Facing defeat, Prime Minister Theresa May’s government said it wouldn’t vote against a cross-party amendment to the Sanctions and Anti-Money Laundering Bill, which aims to ensure the U.K.’s overseas territories -- including the British Virgin Islands and Cayman Islands -- publish open registers of company ownership by Dec. 31, 2020.
“Transparency is a powerful tool,” Labour lawmaker Margaret Hodge said in a debate before the vote. “This simple measure of requiring British overseas territories, our tax havens, to publish public registers of beneficial ownership will transform the landscape.”
Former Prime Minister David Cameron had pushed for open registers as part of a broader global crackdown on corruption and tax avoidance. The government has faced mounting pressure on the issue, especially after the British Virgin Islands was caught up in the scandal triggered by a leak of documents from Panamanian law firm Mossack Fonseca.
It has also been in the spotlight since the poisoning of former Russian double agent Sergei Skripal in southwest England in March, an attack the U.K. blamed on the Kremlin.
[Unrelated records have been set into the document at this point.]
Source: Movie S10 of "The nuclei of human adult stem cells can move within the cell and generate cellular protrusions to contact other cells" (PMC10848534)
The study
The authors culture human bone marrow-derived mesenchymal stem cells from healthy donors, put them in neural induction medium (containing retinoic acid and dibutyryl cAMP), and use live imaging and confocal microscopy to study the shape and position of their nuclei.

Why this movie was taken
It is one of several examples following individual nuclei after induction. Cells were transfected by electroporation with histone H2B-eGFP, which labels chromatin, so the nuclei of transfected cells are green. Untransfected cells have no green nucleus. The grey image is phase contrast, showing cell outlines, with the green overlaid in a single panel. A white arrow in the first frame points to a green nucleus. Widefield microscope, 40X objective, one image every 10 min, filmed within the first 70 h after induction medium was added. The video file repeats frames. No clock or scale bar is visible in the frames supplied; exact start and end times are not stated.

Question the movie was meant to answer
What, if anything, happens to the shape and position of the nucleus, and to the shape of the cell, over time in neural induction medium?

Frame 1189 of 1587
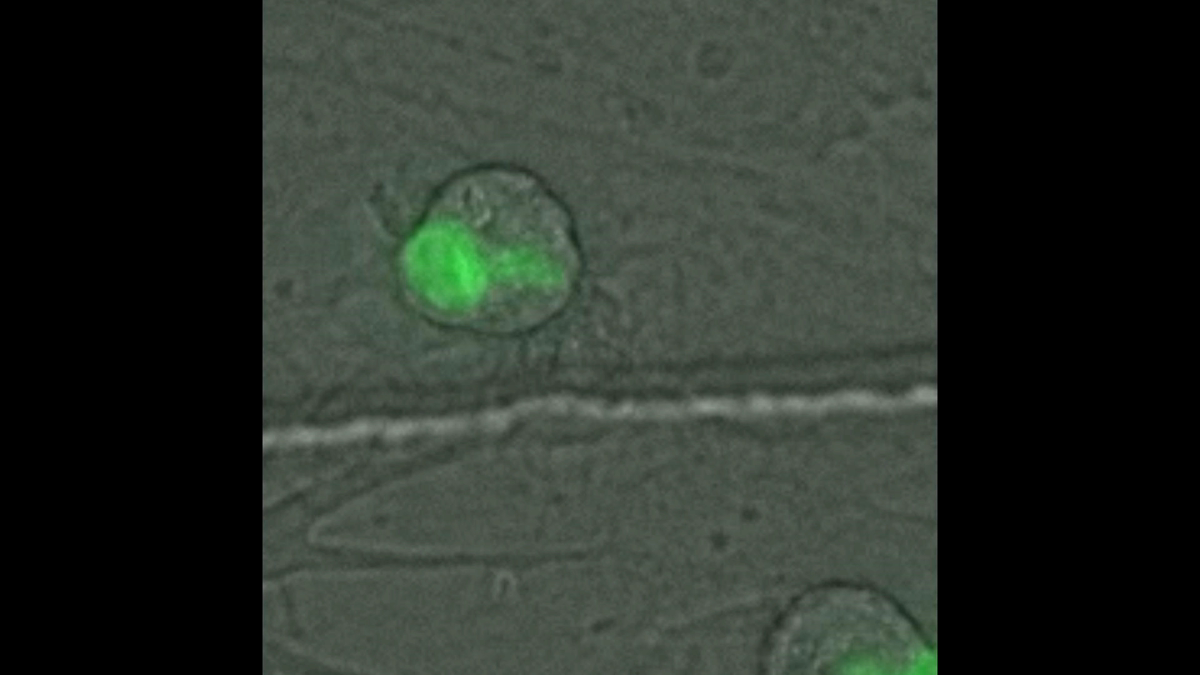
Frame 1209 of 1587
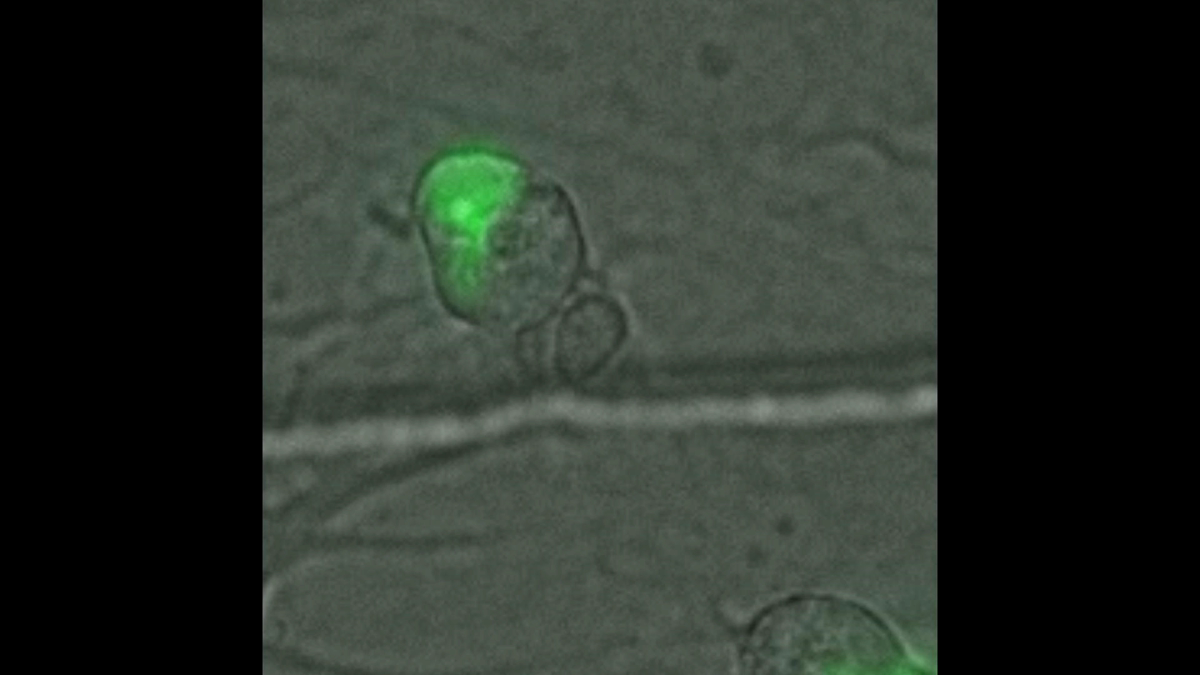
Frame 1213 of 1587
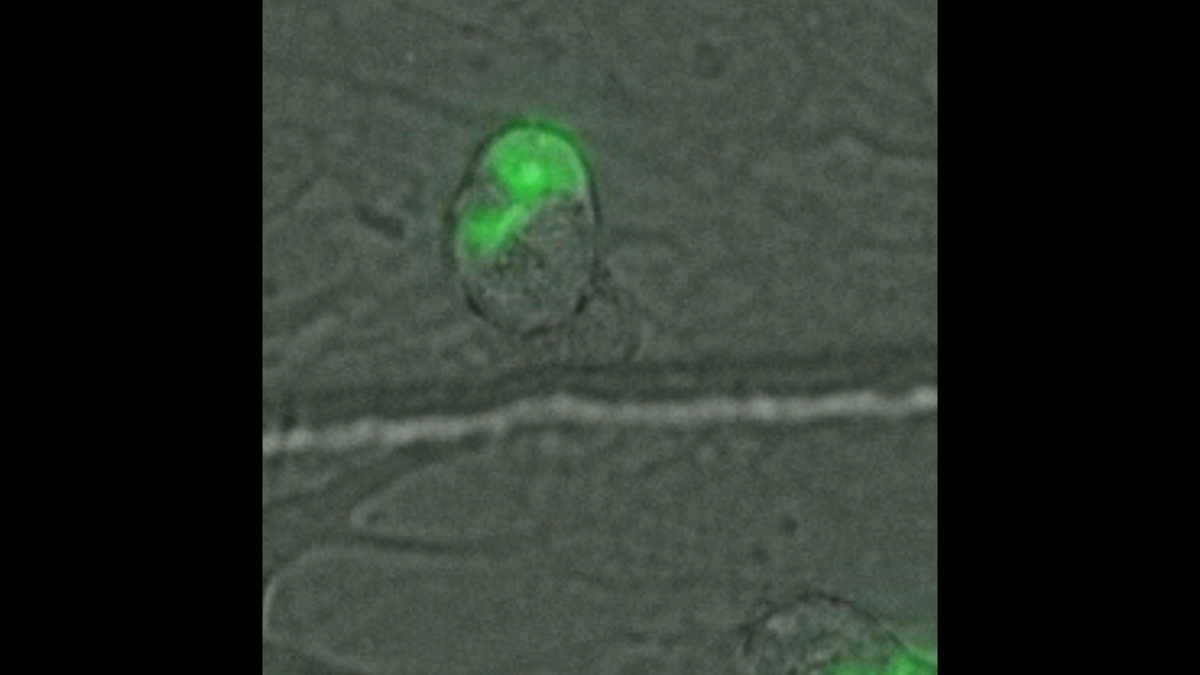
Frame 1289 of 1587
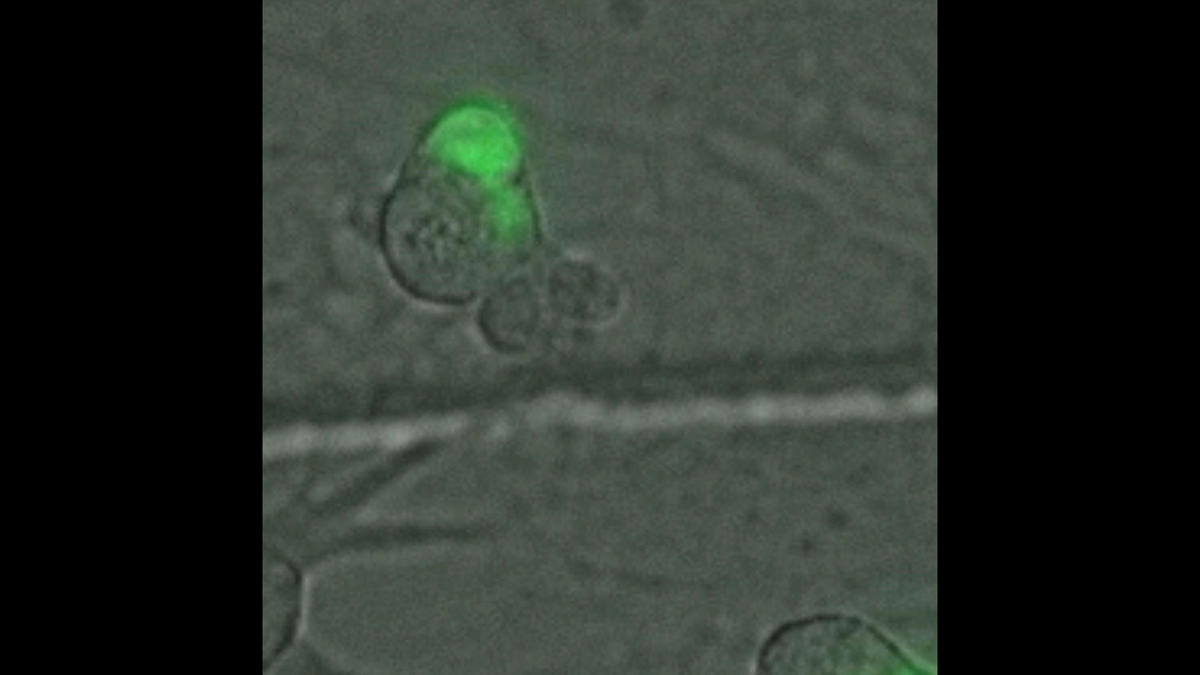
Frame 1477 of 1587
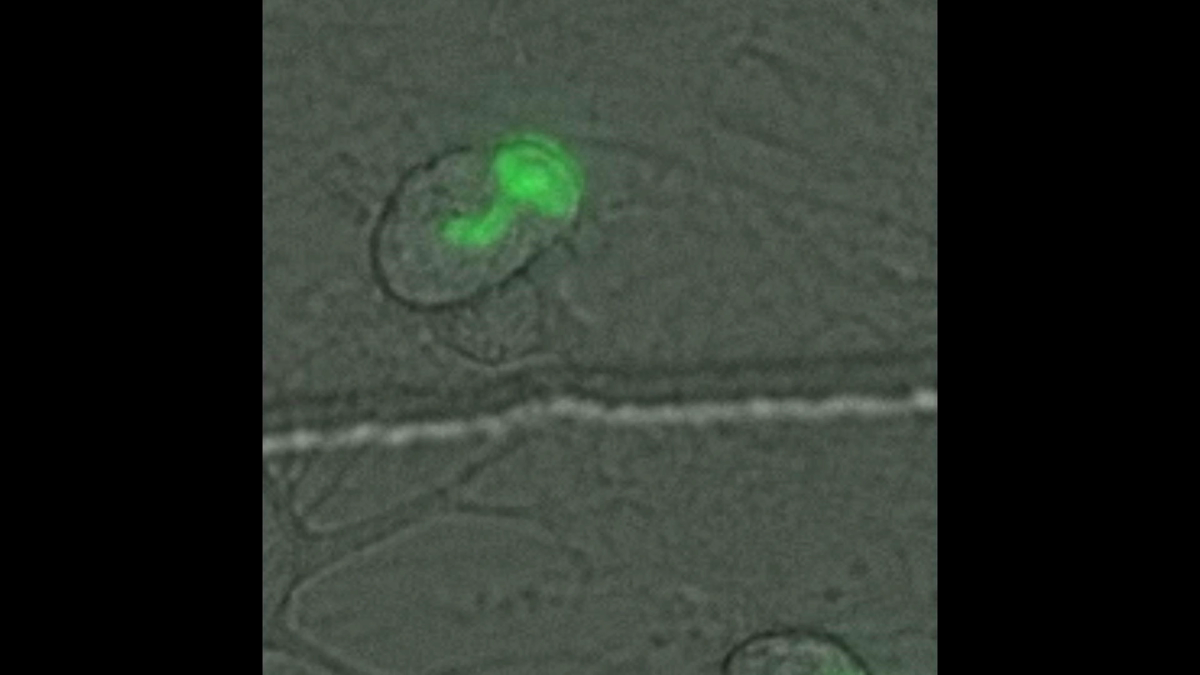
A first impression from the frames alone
An anucleate part of the cell seems to alternate between a spread lobe and rounded spheres at one site. Frames: a thin granular patch (1177-1189) gives way to two sharp rounded profiles (1209), which are distinct granular spheres again at 1289. A small sphere remains at 1313, a broad thin-edged lobe takes that place (1403-1494), and a granular sphere lies there at the end (1539-1585). The nucleated body stays rounded throughout. Established: ordinary blebs usually retract within minutes, and anucleate cytoplasts can adhere, spread and round up. Inference: a tethered, organelle-containing, cytoplast-like domain may keep its ability to spread after the main body has lost it. Focus shifts exaggerate some transitions, and continuity from one body to the next is not proven.

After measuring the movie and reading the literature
A lobe without labelled chromatin rounds and re-spreads
Beside one rounded human stem cell in one movie, material without detectable labelled chromatin appeared as a flat lobe, then as one or two small spheres, then as a larger spread lobe, and last as a sphere over about 11 hours, but the movie cannot prove that it was one lasting piece or that all of it belonged to that cell.

Continuity, ownership, adhesion and cause cannot be tested in this file: it has no membrane, actin, cytoplasmic or death label and one plane every 10 min. What follows concerns one cell in one movie.

The observation holds. After repeated frames are removed the movie has 254 images, and the event spans images 187-254, about 11 h. A fan appears at the drawn-out apex of the rounded, H2B-labelled cell (frame 1165), becomes a lobe (1183), then one or two granular rounded bodies (1246, 1282). These shrink (1309, 1339), and almost nothing is visible at 1345. A broad thin lobe with a bright margin then occupies the place (1369-1426), becomes a granular dome (1444-1570), and is a sphere in the last image.

Focus matters. Grid-line width shows that three views the reader leaned on (near 1209, 1289 and 1358) are defocused. In matched focus the lobe-sphere-lobe order remains, and outlined area rises about six-fold from 1339 to 1402, about 100 min, though the outlines are hand-drawn and partly guessed. The last sphere lies in a different plane, so that transition is weaker. Lobe signal is within 1% of nuclear H2B signal in eight of nine frames and 3.3% in the ninth, probably glow.

The interpretation is partly supported. Origin at the apex and continued contact favour outgrowths of the marked cell (inference, about 50%). The near disappearance and two-body stages fit successive blebs at least as well as one enduring domain. A bright arc beside the lobe stays in place while the granular edge withdraws, so a neighbour's margin may contribute (about 30%). That the main body has lost its ability to spread is not shown.

It did not repeat in 0 of 3 other induced phase-contrast movies; MOESM10 has sheet-like material without rounding. The uninduced control was only sampled.

The text read attributes protrusions to nuclear movement and a word search for bleb or fragment terms is empty, yet Fig. 5 shows the sphere, unmarked, at +34:00 and +43:50. Fig. S4B, which cites this movie, was not opened. The nearest opened paper is PMC4773234, bleb-plus-lamellipodium protrusions in mesenchymal precursors; nucleus-free blebbisomes are next (PMC11906356). Only the slow sequence beside a rounded induced cell is left as new. It is a real, minor event of a known kind, useful as a candidate protrusion without a nucleus.

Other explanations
1. Successive blebs versus one persistent domain: both fall under the best explanation; the near loss at 1345 and the two-body stages favour succession.
2. Margin or fragment of an unlabelled neighbour supplying some or all of the spread phase: about 30%. For: untransfected cells carry no label; thin processes and arc-edged flat areas lie nearby; a bright arc at x 555-600 stays roughly in place from about 1420 to 1534 while the granular edge withdraws. Against: the first fan starts at the marked cell's apex; spheres of 5-8 um are small for a whole cell.
3. Apoptotic or injury blebbing or a shed fragment: about 15%. For: serum-free, electroporated culture with debris, no death marker. Against: no lysis or nuclear fragmentation by the end, and the broad later spreading.
4. One unchanged object varying only with focus: about 5%. Against: matched-focus order and about 6-fold area change. Focus does exaggerate edges near 1207, 1288 and 1357, and weakens the last transition.

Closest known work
Nearest: PMC4773234 (passages opened): mesenchymal precursors show lamellipodia combined with blebs at the leading edge, and blebs on newly seeded rounded cells. Same: cell class, lamella and bleb forms. Differs: bleb retraction about 2 min, in seeding or migrating cells; here states last from tens of minutes to hours beside a rounded induced cell.
PMC11906356 (passages opened): blebbisomes, released organelle-rich bodies without a nucleus, average about 10 um. Same: size range, no nucleus, changing shape. Differs: they are released and left behind; release is not shown here.
PMC8187441 (passages opened): earlier neural-induction time-lapse; the passages found concern nuclear remodelling.
PMC10165398 (abstract only): partial adhesion loss triggers rounding. PMC7500557 and PMC12341899 (abstracts only): enucleated cells.
Left as new: only the slow lobe-sphere-lobe sequence beside one such cell.

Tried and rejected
Focus-only explanation: rejected for the first two changes by matched-focus frames, not for the last sphere. Repeated frames: removed; the sequence remains. Hidden H2B chromatin: within 1% of nuclear signal in 8 of 9 frames, 3.3% in the ninth. Kymograph: uninformative because the body moves. Median images did not resolve whether the nearby arc belongs to a neighbour. Automatic segmentation not attempted, edges being near noise. 'The main body lost its ability to spread': dropped as untested. The second labelled cell is cropped by the frame and was not scored.

May has pledged to crackdown on illicit Russian assets, with lawmakers calling on ministers to do more to tackle the web of offshore shell companies used to invest in the U.K.
As much as 68 billion pounds ($93 billion) has flowed from Russia through British overseas territories, Hodge said. “These are all ways that dirty money finds its way into the legitimate system, and it infects all our economy and our culture,” she told the BBC.
Ahead of the vote, Labour economy spokesman John McDonnell called on Conservative lawmakers to support the amendment to show they are “serious about clamping down on tax avoidance and taking on the interests of the super rich.”
Foreign Office Minister Alan Duncan told the House of Commons that the government wouldn’t oppose the amendment, after its own proposed change intended to head off a vote wasn’t included for debate.
“We’ve listened to the strength of feeling in this house on this issue and accept that it is without a doubt the majority view,” he said. The government will offer the territories “the fullest possible” legal and logistical support to implement the measures.
However, May’s spokesman James Slack underscored the government’s reservations. “While we are committed to supporting the overseas territories in taking further action to tackle illicit finance, it is our view that legislating for them would be in breach of our longstanding constitutional arrangements and would disrespect their autonomy,” he said.
Lorna Smith, executive director of BVI Finance, told the BBC that accusations of corruption and money-laundering are “totally false,” and that the proposed amendment “smacked of colonialism” because it would infringe on the constitution of the British Virgin Islands.